Whenever the word "contents" turns up in a line below, that line should be copied.

## Saved data entries
--

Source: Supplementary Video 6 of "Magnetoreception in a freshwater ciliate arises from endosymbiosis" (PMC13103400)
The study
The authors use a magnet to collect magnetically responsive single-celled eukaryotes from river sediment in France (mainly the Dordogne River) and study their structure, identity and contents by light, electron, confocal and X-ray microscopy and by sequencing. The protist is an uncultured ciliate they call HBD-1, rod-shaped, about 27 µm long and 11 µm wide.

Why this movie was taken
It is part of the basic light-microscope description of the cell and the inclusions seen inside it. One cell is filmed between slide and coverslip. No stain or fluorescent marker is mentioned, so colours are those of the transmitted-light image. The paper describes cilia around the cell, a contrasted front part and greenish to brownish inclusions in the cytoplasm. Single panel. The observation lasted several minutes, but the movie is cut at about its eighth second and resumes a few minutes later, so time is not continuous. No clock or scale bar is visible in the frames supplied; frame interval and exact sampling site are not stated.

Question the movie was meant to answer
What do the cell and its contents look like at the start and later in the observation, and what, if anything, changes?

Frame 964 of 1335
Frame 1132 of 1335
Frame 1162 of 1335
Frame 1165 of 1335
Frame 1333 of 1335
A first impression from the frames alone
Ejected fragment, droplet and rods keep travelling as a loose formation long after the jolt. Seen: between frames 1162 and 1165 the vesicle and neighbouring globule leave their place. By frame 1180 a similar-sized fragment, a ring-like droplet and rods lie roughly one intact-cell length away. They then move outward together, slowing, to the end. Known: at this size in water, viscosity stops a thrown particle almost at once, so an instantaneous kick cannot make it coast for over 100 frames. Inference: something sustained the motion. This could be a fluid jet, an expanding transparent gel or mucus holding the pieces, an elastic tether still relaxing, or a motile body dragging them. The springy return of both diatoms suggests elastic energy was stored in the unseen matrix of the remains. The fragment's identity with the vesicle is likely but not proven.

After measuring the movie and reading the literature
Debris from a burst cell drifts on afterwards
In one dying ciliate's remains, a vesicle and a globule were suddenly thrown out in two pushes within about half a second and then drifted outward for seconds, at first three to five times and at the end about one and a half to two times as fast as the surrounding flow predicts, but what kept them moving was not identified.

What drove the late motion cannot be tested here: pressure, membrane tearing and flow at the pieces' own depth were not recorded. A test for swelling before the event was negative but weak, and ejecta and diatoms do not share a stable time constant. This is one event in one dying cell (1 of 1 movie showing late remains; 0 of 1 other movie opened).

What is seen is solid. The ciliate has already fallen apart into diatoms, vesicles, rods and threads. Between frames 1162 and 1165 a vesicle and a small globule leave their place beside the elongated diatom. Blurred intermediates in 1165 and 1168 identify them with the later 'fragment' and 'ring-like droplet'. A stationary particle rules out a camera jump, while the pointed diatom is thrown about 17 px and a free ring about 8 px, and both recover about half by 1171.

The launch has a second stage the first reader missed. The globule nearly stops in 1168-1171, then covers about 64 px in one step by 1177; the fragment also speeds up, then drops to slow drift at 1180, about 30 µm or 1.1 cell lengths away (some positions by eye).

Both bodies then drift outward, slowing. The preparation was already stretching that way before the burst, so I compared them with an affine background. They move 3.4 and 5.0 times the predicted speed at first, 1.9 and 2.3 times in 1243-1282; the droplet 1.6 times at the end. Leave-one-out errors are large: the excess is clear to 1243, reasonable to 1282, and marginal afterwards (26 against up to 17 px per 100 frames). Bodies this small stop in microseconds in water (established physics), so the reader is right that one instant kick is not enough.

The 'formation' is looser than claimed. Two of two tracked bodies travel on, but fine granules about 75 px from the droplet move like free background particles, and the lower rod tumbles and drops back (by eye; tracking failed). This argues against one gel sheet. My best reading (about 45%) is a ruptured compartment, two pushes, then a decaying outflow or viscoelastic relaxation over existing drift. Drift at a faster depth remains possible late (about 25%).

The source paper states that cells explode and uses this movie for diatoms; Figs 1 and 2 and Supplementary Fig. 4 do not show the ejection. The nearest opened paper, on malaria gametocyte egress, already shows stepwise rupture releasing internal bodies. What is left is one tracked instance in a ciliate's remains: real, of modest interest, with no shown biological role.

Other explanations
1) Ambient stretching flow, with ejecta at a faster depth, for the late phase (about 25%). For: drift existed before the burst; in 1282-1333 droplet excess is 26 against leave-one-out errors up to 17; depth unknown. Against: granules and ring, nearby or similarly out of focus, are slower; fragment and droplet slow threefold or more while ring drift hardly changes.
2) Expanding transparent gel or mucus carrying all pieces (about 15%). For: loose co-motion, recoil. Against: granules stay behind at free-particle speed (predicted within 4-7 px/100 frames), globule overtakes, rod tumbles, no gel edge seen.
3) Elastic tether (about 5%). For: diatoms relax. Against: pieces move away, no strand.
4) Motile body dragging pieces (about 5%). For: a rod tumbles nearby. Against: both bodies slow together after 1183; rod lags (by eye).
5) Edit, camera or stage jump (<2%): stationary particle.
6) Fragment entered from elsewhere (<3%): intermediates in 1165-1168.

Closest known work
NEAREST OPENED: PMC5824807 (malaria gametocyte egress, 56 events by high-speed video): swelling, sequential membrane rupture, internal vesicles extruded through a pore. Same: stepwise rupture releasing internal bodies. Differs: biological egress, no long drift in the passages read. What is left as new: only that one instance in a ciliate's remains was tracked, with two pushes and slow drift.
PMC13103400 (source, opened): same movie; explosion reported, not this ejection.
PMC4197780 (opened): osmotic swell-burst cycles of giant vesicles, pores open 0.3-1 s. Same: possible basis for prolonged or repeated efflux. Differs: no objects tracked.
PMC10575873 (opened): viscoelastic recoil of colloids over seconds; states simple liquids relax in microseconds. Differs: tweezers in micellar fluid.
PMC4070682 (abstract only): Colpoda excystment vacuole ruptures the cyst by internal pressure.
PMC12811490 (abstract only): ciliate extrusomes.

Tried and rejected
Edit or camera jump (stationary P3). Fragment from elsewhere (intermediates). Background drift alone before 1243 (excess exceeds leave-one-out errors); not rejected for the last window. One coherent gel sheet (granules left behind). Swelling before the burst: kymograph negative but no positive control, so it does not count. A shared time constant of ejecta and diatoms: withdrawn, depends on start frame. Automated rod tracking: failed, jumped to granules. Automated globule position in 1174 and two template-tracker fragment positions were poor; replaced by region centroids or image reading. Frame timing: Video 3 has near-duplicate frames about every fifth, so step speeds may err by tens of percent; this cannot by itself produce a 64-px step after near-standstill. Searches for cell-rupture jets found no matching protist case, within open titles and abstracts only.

--

## Reply
The authors use a magnet to collect magnetically responsive single-celled eukaryotes from river sediment in France (mainly the Dordogne River) and study their structure, identity and contents by light, electron, confocal and X-ray microscopy and by sequencing. The protist is an uncultured ciliate they call HBD-1, rod-shaped, about 27 µm long and 11 µm wide.
What do the cell and its contents look like at the start and later in the observation, and what, if anything, changes?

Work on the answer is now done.